**YOUR INSTRUCTIONS**: For the data below, transcribe the part that opens with the line containing "Question the movie was meant to answer" and closes with the line containing "Frame 153, 151.7 s", exactly and with no pictures.

**DATASET ENTRIES**:
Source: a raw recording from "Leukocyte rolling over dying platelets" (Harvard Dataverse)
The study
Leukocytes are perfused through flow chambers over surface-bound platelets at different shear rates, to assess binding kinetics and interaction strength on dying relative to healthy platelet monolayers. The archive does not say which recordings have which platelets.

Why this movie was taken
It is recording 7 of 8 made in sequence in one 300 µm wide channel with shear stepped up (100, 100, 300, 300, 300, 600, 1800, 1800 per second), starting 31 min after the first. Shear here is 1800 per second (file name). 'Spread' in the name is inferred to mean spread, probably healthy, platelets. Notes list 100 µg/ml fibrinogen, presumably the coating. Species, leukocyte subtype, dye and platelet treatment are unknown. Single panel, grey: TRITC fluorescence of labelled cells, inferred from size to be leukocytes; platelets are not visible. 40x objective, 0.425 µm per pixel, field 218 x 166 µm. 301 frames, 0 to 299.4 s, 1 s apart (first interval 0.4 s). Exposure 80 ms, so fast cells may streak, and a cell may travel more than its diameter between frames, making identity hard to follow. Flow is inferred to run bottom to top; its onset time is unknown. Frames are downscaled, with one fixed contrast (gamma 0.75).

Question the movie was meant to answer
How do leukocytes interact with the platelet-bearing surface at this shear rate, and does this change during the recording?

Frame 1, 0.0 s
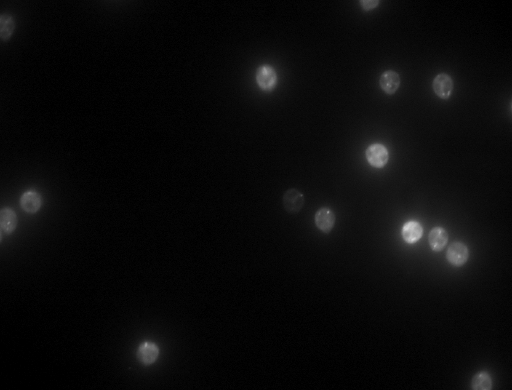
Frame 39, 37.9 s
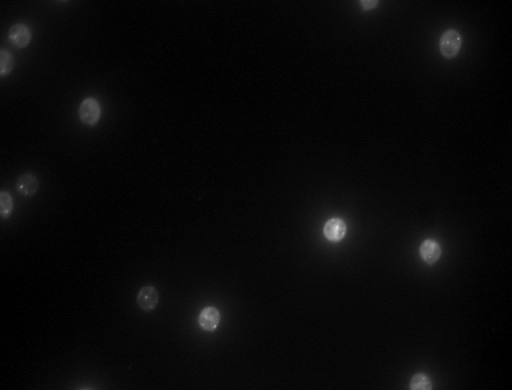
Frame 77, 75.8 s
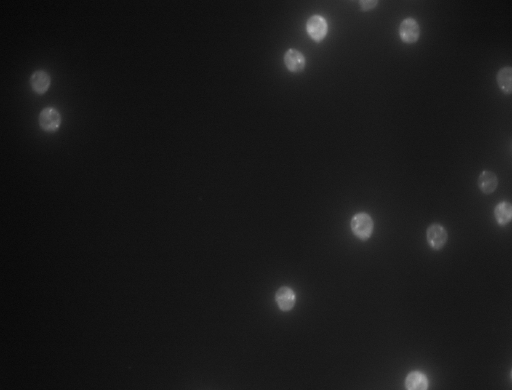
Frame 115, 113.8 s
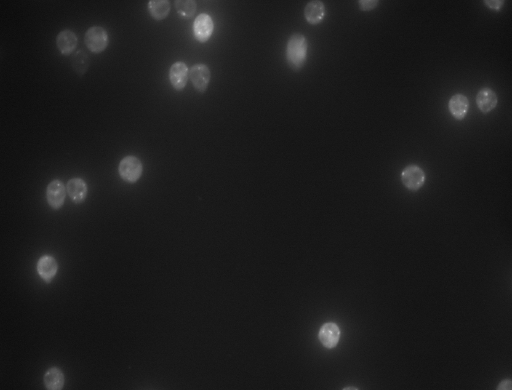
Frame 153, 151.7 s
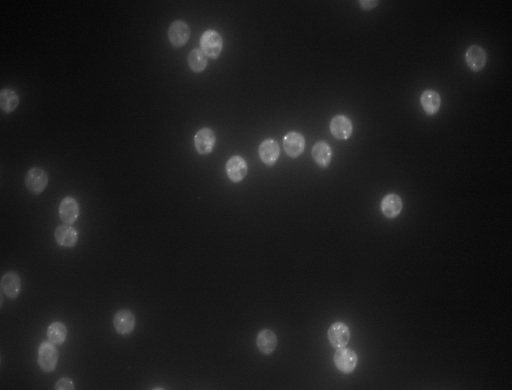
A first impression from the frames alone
Fixed map of strong and weak braking patches that successive cells re-read. Different leukocytes slow to about 6-7 µm/s or run at 15-25 µm/s at the same places. The map matches between the two halves of the movie and partly matches the earlier 600 per second recording. It works like a functional footprint of an unseen platelet layer. Patchy platelets or patchy platelet P-selectin is the leading guess; surface relief is an alternative.

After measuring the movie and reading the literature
Rolling white blood cells share a sticky-spot map
White blood cells rolling one after another over the same surface, thought to carry platelets, slow down and speed up at the same fixed spots (422 of 435 cells tested), so their paths draw a stable map of the unseen surface at high flow, though slower-flow films of the same place did not show that map.

The cause of this pattern could not be tested: platelets are invisible, no ligand was stained or blocked, surface height is unknown, and there is no bare-surface, dying-platelet or second-field film. One available test came out partly against a constant map, and is given below.

What is seen is clear. Leukocytes rolling at 1800 per second change speed according to where they are. Of 435 cells with enough steps, 422 follow the map made from the other cells, against 48% by chance. Maps from separate sets of cells agree (odd v even r=0.77, early v late 0.78-0.79, dim v bright 0.72), while rolling each cell's record along its own path gives about zero. The map explains 27% of step variation and median speed doubles from 7 to 14 µm/s between its extreme fifths, so most variation is still something else. Patches are about 10 µm wide and show no clear fading over 250 s.

Could the processing make this? The kernel averaging smooths the picture but each test predicts single steps of cells left out. The result holds with no speed corrections (r=0.52), in isolated cells, and in occupancy, which needs no linking (r=-0.75). Chosen extreme spots near 5 and 20 µm/s are flattered by selection. Edge bias was found and cropped.

At 600 per second, 75 of 86 cells follow the 1800/s map. At 300 per second they do not: 18 of 30 and 6 of 18 cells. Low cell number is not the reason in the first of these, since the 600/s film cut to the same 48 cells still gives r=0.28-0.42 against 0.07. The later 300/s film weakly resembles the 600/s one. Either the surface changed with time, or slower rolling is governed by other features; shear and time rise together here and cannot be separated.

Cells also drift slightly towards the slower side just ahead (r=-0.17 ahead, -0.02 behind), in early-to-late tests and at 600/s. This is an average tendency: 309 of 435 cells, and 66% of steps at the strongest gradients. It favours sticky patches over bumps, but hollows and unlabelled residue remain open.

The nearest known result I opened is rolling along printed P-selectin edges (PMC3110418). What is left as new is a map read blind from successive cells on an unpatterned, presumed platelet surface. The record reports none of it. This is one field of one channel. The useful test is to stain platelets and P-selectin in the field afterwards, correlate with the map, and return to 300 per second after 1800 to separate shear from time.

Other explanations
1. Surface relief or attached unlabelled cells or aggregates acting mechanically; about 18%. For: would be fixed; platelets have height. Against: cells drift towards slow zones rather than away, and cell contrast and brightness hardly follow the map (r=0.03, -0.05; a weak height test). Hollows are not excluded, and 126 of 435 cells do not lean to the slow side.
2. Material left by earlier leukocytes between the films; about 10%. For: the 1800/s map is found at 600/s but not at 300/s, as if it formed or changed later. Against: it is already set in the first 150 s, and static background shows no relation to it (r=-0.008, null sd 0.04). Unlabelled residue is not excluded.
3. Tracking, averaging, crowding or edge artefact; under 2%. Edge bias was real and was cropped out. The map survives without corrections, in isolated cells, in link-free occupancy and in a separate film.
4. Flow pulses or fast and slow cell types; under 1%. Both were removed, and early/late and dim/bright cells agree.

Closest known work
NEAREST, opened at passages: PMC3110418. HL60 cells on printed P-selectin bands track along inclined edges and are deflected sideways. Same: fixed adhesive layout sets path. Left as new here: a fixed map recovered blind from successive cells on an unpatterned, presumed platelet surface, with weak drift towards slow ground.
PMC5349612 (opened at passages): patchy adhesion on the rolling cell's own surface, from rotation and footprints; patches belong to the cell, not the substrate.
PMC8280113 (opened at passages): tethers, slings and ligand clusters on E-selectin; no shared substrate map in the passages read.
PMC7548125 (opened at passages): selectin clustering supports rolling; no per-location speed in the passages read.
PMC4928115 (abstract opening only): tether breaks cause forward microjumps; no substrate map there.
Older work on neutrophil speed fluctuation over endothelium is remembered only, and a search did not find it, so earlier reports of location-fixed slowing may exist.

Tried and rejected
- Uncropped maps had false fast bands at the top and bottom edges and overstated matches between films (600/s v 1800/s 0.715; 300/s spread5 v 1800/s 0.44). After cropping the 300/s match vanished.
- My first account blamed thin sampling for the 300/s mismatch; subsampling the 600/s film to the same cell count argues against that.
- Longer 24-px transits did not recover a 300/s to 1800/s match; 300/s spread4 gave a negative value against 600/s (-0.193, null sd 0.052) and -0.251 (null sd 0.169) against spread5, on 21 tracks, which I do not interpret.
- Background residue: no correlation.
- Cell height or focus over slow spots: no useful signal.
- Fast spots as sites of jumps within one exposure: not reliably commoner there (p=0.03 at one threshold, 0.17-0.96 at others; some are touching cells).
- At single 600/s spots agreement is uneven: one strong slow spot, (389,191), was fast at 600/s (relative speed 1.56, 2 steps).

**RESULT**:
Question the movie was meant to answer
How do leukocytes interact with the platelet-bearing surface at this shear rate, and does this change during the recording?

Frame 1, 0.0 s
Frame 39, 37.9 s
Frame 77, 75.8 s
Frame 115, 113.8 s
Frame 153, 151.7 s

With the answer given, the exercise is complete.